Monday, July 23, 2007

Monday 23 July 2007

This week we will walk through some material dealing with Spirit-Led Imagination from "Mandate to Difference by Walter Brueggemann.

Worship is an act of poetic imagination that aims to reconstrue the world. It is an act of imagination , by which I mean it presents lived reality in images, figures, and metaphors that defy our conventional structures of plausibility and that host alternative scenarios of reality that cut beyond our conventional perceptual field. This act of imagination that offers an alternative world is, perforce, a poetic act; that is, it is given us in playful trances and hints that come at us sideways and that do not conform to any of our usual categories of understanding and explanation. The practice of such poetic imagination that invites us playfully to alternative reality is deeply rooted in old texts, old memories, and old practices; it nonetheless requires contemporary, disciplined, informed imagination to sustain alternative vision.

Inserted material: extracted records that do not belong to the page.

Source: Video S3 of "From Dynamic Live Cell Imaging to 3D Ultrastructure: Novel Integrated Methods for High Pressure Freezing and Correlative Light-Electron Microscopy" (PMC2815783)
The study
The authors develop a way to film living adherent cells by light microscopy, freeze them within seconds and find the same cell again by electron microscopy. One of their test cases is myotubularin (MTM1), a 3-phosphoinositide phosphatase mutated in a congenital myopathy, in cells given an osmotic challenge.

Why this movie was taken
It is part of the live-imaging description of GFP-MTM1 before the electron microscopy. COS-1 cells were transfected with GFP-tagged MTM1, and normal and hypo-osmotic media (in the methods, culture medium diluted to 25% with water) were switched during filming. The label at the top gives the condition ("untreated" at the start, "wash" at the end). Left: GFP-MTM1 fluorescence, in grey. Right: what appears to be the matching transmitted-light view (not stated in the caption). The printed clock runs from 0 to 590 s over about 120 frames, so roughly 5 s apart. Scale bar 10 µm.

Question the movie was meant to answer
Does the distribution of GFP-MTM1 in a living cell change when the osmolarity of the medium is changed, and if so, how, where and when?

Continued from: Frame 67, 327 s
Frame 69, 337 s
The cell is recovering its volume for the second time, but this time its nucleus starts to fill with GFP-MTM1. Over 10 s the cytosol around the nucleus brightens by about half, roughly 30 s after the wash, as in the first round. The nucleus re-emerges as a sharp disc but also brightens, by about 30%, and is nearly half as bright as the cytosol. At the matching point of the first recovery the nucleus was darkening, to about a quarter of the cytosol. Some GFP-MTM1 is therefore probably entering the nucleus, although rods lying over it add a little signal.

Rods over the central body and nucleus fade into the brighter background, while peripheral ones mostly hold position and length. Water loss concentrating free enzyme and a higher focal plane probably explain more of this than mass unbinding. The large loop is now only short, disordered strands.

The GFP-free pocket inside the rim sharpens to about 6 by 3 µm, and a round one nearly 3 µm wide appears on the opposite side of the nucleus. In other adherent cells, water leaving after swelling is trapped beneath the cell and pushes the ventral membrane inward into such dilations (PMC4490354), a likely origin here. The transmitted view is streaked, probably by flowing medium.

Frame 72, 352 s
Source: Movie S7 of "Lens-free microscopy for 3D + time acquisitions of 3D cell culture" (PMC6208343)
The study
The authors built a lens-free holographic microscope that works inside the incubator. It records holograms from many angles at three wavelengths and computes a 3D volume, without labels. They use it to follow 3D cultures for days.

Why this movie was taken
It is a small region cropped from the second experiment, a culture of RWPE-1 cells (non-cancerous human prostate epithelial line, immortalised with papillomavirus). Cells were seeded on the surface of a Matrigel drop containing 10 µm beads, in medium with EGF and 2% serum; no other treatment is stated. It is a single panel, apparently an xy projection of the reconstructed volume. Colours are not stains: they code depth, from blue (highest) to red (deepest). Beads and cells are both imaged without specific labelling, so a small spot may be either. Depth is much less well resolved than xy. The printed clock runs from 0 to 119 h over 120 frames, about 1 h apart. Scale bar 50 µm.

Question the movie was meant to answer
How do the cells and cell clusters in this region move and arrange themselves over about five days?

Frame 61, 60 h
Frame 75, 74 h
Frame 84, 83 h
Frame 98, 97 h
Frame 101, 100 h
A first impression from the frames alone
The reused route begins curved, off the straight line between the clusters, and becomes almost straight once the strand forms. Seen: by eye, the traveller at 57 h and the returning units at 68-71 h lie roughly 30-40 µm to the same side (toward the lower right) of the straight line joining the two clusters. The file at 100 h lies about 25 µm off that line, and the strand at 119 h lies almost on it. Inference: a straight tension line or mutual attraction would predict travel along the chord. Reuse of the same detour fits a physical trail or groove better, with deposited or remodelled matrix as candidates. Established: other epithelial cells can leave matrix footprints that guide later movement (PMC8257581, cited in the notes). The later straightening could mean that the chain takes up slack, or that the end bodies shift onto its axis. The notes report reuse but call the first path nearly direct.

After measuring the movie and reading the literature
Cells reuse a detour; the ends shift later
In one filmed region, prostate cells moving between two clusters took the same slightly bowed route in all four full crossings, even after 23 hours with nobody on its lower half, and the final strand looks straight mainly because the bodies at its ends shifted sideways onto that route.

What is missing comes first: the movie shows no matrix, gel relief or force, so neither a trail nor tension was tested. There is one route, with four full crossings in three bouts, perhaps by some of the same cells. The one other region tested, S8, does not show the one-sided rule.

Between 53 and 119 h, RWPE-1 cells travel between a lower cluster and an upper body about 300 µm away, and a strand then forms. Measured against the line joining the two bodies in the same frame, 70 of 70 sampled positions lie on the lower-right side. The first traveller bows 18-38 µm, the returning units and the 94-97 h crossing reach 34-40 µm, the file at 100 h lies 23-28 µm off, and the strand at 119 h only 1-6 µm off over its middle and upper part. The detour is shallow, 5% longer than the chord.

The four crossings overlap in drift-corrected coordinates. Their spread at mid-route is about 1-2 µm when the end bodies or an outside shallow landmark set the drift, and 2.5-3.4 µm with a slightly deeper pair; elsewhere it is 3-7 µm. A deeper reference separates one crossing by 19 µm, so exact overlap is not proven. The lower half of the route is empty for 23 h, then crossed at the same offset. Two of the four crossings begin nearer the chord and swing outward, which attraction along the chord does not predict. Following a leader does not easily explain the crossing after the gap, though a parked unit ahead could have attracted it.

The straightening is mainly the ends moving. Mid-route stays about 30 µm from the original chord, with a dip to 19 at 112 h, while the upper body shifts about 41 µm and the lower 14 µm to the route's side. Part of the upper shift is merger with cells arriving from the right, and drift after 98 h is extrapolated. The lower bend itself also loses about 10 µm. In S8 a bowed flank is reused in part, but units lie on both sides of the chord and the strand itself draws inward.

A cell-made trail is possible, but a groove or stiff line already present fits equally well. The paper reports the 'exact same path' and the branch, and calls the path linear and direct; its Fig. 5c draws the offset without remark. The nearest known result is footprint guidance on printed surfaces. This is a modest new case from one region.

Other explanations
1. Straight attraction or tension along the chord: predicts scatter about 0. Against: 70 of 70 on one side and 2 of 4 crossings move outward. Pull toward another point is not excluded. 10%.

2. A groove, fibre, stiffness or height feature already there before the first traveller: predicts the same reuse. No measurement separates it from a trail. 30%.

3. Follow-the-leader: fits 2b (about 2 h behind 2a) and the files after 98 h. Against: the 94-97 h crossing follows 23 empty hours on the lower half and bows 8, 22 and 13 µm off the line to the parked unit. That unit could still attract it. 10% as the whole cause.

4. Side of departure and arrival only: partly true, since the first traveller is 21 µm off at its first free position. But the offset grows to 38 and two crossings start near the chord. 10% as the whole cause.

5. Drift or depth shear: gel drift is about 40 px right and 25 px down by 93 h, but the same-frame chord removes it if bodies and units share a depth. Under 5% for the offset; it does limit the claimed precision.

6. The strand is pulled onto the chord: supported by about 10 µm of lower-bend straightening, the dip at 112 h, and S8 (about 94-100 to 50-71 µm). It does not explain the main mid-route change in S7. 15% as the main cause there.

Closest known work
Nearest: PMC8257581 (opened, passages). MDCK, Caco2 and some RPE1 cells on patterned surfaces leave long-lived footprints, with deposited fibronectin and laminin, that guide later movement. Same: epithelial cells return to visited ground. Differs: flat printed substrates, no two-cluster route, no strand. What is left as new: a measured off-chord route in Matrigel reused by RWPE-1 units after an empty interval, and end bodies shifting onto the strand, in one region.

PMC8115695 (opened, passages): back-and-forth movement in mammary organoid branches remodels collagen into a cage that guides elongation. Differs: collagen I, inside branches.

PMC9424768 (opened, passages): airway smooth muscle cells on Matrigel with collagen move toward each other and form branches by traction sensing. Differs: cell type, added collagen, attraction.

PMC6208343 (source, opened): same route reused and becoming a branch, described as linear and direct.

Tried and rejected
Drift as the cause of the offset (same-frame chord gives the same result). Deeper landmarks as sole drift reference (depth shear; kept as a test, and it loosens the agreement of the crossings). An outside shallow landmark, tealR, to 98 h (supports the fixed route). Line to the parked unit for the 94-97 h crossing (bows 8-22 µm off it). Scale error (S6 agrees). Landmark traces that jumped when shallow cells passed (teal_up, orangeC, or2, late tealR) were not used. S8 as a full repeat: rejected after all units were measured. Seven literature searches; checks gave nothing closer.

So, in worship we take things apart and re-view them. This is not necessarily in a logical and analytical manner. Rather, it is with the stories of and adventures of the faithful of the past brought into the present through lesson, hymns, songs, silence, the meal, and all the other movements and world and actions that make worship - worship. Here it is called a "poetic act." I so agree with this statement because it leaves open the possibility for life being found or encountered or tripping us up even when we come to the liturgy carrying all the baggage of the day. In worship we are invited to let go and look beyond what is right in front of us and let our lives journey outside of what has become our routine or pattern. Worship - within its order and predictable nature - is a surprise ready to happen. Like an image that turns up as we move from one line of hymn to another, our hearts and minds are invited to expand and be renewed. This all comes into our worship from voices of the past but within settings that can be quite a part of today's life. In our new Evangelical Lutheran Worship hymnal, I like the fact that the musical styles of the liturgies bring us such a variety. Of course, the variety can be greater than what is presented...but it helps ordinary folk see the discipline and pattern of worship in ways that make us re-view them. When that can happen in worship - when the old and new can blend to pull us into a new perspective of life within the Reign of God - we are all blessed.

Connection: Some days we all simply need to let go and take what is to come...as it comes. Let the day surprise us. Let it tickle us with what is not yet a part of who we plan to be.

Come, Lord of Grand Hopes and Grand Imagination, come and lift up our eyes and our hearts so that we will risk walking in new ways and letting our heart roam through this day as your Spirit it nudges us and pulls us and offers us alternative ways to see and live within this day. Amen.